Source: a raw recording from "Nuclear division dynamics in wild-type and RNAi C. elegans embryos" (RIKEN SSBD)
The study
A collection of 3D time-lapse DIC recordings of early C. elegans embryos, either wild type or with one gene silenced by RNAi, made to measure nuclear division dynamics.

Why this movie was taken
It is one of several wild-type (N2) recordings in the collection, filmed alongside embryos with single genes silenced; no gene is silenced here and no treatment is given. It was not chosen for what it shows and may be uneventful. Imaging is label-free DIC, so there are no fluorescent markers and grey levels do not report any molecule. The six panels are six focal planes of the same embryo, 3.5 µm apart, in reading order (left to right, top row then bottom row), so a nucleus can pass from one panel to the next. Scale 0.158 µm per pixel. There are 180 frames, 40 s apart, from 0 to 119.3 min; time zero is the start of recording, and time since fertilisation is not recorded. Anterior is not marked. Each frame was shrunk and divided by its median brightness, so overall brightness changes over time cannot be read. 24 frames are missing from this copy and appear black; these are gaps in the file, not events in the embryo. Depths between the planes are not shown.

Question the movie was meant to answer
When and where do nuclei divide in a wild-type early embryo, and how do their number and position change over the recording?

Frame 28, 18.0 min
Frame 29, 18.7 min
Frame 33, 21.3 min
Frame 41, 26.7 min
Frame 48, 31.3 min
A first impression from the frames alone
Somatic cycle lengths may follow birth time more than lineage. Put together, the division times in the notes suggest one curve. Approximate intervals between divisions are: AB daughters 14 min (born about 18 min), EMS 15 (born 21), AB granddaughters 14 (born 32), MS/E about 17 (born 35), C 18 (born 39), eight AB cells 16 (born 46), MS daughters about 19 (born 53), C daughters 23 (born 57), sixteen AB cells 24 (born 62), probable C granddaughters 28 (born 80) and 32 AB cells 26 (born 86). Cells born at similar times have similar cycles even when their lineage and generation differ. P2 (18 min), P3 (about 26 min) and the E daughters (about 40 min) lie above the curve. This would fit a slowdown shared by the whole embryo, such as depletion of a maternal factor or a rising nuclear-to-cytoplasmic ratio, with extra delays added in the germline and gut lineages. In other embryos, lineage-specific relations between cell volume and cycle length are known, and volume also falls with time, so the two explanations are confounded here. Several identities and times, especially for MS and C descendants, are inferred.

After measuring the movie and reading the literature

===============

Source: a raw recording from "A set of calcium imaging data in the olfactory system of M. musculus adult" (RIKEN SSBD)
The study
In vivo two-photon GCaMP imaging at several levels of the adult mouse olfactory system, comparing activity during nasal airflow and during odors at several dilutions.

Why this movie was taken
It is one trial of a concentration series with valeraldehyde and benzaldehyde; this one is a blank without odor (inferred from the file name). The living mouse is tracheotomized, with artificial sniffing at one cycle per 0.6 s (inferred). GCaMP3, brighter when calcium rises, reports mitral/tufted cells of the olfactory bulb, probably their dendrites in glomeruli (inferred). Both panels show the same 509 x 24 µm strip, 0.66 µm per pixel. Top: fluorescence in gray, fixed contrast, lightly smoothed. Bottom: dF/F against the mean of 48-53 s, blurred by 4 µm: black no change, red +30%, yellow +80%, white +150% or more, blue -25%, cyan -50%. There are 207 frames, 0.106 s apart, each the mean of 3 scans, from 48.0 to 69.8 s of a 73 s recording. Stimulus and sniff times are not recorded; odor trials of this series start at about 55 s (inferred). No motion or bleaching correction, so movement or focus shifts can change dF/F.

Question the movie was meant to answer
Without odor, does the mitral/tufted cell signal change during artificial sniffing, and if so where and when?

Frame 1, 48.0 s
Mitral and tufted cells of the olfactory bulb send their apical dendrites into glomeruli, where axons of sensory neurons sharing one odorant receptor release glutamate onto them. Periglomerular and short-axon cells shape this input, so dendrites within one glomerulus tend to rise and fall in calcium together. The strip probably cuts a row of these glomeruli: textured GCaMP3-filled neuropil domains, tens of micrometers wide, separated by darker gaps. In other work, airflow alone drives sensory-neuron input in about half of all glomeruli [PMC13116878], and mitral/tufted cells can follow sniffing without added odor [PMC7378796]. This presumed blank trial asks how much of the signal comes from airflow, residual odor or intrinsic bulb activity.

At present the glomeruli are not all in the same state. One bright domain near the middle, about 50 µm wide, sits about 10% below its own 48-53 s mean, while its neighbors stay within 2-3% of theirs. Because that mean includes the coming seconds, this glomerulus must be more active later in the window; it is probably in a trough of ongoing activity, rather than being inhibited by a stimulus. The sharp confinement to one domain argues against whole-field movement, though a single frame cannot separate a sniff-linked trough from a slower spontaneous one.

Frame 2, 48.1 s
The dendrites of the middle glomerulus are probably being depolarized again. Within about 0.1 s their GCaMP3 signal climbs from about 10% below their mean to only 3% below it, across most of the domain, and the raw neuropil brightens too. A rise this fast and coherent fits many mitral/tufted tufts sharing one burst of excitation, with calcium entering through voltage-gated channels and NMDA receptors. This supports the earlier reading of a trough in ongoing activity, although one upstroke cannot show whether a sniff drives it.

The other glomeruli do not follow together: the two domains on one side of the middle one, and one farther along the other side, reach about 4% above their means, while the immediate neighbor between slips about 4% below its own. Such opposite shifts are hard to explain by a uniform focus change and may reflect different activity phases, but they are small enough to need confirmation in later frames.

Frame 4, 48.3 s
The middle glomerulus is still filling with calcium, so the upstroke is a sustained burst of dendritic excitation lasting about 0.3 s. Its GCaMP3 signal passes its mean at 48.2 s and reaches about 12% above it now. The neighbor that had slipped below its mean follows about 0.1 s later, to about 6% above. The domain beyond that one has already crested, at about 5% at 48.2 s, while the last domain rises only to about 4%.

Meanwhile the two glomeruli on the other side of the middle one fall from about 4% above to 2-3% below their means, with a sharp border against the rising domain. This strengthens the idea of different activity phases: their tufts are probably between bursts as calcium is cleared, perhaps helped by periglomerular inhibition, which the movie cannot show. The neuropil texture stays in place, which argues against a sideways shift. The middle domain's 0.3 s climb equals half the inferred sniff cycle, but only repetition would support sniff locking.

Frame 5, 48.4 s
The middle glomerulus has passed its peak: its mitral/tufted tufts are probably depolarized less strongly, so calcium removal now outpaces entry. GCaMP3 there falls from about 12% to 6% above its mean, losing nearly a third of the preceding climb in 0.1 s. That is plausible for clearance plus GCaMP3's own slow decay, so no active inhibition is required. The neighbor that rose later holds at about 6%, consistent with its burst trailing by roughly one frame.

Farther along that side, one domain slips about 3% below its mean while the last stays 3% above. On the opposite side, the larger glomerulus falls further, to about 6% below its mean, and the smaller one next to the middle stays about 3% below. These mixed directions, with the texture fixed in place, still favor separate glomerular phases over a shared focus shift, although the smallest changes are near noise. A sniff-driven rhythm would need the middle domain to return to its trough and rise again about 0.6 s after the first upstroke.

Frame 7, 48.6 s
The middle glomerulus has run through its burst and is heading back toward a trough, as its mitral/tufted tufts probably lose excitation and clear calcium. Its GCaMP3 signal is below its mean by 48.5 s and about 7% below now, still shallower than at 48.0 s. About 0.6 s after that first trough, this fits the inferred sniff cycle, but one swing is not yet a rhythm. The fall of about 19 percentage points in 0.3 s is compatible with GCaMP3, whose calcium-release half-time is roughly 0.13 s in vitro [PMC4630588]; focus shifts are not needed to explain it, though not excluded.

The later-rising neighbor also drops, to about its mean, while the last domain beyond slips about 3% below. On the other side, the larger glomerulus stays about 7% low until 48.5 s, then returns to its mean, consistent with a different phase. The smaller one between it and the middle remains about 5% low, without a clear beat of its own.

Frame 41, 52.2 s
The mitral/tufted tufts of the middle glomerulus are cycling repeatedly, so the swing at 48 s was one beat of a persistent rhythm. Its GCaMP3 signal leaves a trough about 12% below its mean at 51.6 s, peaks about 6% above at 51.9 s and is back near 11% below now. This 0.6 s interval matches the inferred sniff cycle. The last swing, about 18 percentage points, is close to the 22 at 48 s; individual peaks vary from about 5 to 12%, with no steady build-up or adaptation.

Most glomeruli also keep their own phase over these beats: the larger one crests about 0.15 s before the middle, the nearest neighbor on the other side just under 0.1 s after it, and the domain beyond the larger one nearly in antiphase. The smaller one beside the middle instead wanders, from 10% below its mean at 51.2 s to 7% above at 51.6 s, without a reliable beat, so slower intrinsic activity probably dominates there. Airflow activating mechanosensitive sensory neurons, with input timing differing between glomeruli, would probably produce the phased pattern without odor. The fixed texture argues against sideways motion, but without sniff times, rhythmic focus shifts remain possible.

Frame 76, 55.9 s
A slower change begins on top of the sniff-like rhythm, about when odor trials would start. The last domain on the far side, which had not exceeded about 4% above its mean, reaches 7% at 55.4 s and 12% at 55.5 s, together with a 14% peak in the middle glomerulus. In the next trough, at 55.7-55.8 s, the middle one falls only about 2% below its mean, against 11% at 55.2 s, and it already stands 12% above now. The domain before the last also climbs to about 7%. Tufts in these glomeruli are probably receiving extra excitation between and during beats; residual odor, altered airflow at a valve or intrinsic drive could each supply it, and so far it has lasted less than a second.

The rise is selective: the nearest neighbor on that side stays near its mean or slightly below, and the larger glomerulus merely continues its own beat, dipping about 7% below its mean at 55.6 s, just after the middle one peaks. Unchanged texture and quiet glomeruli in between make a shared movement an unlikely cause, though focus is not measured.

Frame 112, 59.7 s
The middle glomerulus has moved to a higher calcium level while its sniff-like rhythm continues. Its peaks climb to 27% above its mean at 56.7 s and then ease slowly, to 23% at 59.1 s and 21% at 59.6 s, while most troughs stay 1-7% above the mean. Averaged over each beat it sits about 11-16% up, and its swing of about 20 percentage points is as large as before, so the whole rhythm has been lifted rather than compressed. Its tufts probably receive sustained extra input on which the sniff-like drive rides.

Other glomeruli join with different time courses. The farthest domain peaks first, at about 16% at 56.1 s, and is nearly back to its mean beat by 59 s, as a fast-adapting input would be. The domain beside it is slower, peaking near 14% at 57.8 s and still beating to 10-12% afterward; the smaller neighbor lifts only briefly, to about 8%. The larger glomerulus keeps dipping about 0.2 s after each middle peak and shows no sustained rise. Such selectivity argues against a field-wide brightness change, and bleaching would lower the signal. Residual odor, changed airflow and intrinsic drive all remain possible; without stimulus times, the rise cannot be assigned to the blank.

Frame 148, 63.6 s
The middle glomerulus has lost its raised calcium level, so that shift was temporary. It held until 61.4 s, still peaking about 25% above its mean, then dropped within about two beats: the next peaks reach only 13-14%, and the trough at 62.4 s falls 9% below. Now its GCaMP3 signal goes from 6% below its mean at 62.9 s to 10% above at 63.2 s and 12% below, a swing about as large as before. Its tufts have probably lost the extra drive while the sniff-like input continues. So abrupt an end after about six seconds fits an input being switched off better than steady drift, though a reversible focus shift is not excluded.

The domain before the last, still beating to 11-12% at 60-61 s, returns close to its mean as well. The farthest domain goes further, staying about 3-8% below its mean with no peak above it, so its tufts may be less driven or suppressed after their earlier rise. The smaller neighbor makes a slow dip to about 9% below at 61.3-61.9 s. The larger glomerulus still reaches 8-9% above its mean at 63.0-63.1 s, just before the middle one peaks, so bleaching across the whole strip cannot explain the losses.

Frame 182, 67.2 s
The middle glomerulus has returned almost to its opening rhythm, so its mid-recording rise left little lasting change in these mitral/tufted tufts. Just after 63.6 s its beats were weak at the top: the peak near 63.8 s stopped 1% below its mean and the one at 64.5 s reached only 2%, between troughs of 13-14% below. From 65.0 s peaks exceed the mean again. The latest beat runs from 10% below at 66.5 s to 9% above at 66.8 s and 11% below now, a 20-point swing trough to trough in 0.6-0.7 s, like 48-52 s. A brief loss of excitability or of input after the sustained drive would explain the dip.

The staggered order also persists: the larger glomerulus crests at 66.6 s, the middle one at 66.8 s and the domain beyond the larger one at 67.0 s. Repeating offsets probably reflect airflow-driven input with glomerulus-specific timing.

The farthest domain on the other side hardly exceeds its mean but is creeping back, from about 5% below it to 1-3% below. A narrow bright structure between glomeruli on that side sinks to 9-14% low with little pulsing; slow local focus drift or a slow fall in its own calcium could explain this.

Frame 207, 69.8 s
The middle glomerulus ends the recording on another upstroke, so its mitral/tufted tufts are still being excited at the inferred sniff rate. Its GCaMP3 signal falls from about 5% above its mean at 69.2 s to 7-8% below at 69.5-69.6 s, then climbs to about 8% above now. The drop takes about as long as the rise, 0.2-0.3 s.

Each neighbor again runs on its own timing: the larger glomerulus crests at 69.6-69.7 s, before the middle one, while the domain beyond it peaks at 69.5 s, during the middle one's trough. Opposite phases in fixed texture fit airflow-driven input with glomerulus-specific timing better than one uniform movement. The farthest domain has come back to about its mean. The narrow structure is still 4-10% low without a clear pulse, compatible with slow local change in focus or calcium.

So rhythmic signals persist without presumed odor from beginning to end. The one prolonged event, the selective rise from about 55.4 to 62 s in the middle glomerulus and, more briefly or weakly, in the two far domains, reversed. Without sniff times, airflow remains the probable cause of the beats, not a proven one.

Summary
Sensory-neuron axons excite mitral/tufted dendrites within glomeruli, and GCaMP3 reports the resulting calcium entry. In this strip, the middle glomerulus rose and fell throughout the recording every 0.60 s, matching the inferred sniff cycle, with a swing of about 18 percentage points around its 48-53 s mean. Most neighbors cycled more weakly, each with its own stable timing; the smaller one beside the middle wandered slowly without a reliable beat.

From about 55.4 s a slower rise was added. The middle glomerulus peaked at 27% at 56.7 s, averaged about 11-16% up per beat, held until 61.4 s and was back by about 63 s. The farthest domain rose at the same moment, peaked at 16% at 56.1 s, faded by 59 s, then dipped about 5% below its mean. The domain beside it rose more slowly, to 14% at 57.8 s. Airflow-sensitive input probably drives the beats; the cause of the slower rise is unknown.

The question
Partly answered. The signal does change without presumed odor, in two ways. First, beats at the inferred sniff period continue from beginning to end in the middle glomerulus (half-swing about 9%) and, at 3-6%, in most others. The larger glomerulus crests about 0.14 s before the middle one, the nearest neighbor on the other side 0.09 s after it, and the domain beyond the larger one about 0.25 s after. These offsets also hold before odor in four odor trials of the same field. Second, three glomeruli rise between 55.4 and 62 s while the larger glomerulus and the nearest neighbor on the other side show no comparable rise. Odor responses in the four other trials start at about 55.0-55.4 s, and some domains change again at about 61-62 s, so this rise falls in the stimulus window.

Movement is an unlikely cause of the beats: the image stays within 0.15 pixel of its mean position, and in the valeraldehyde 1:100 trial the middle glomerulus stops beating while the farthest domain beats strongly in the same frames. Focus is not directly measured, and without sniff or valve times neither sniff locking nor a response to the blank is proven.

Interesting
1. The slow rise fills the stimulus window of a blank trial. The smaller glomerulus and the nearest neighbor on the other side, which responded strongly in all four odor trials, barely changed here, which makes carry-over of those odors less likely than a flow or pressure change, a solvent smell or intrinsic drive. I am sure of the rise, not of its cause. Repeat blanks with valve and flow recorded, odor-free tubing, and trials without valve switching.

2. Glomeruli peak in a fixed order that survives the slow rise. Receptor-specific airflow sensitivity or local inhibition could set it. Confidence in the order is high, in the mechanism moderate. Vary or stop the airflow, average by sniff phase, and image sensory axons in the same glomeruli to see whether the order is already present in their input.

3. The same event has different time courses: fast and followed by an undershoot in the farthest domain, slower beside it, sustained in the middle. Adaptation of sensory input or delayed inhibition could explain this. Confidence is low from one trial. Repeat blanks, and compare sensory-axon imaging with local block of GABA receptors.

===============

Note every line of the records that holds the word "Source", and copy it.

▶ [Response box]:
Source: a raw recording from "Nuclear division dynamics in wild-type and RNAi C. elegans embryos" (RIKEN SSBD)
Source: a raw recording from "A set of calcium imaging data in the olfactory system of M. musculus adult" (RIKEN SSBD)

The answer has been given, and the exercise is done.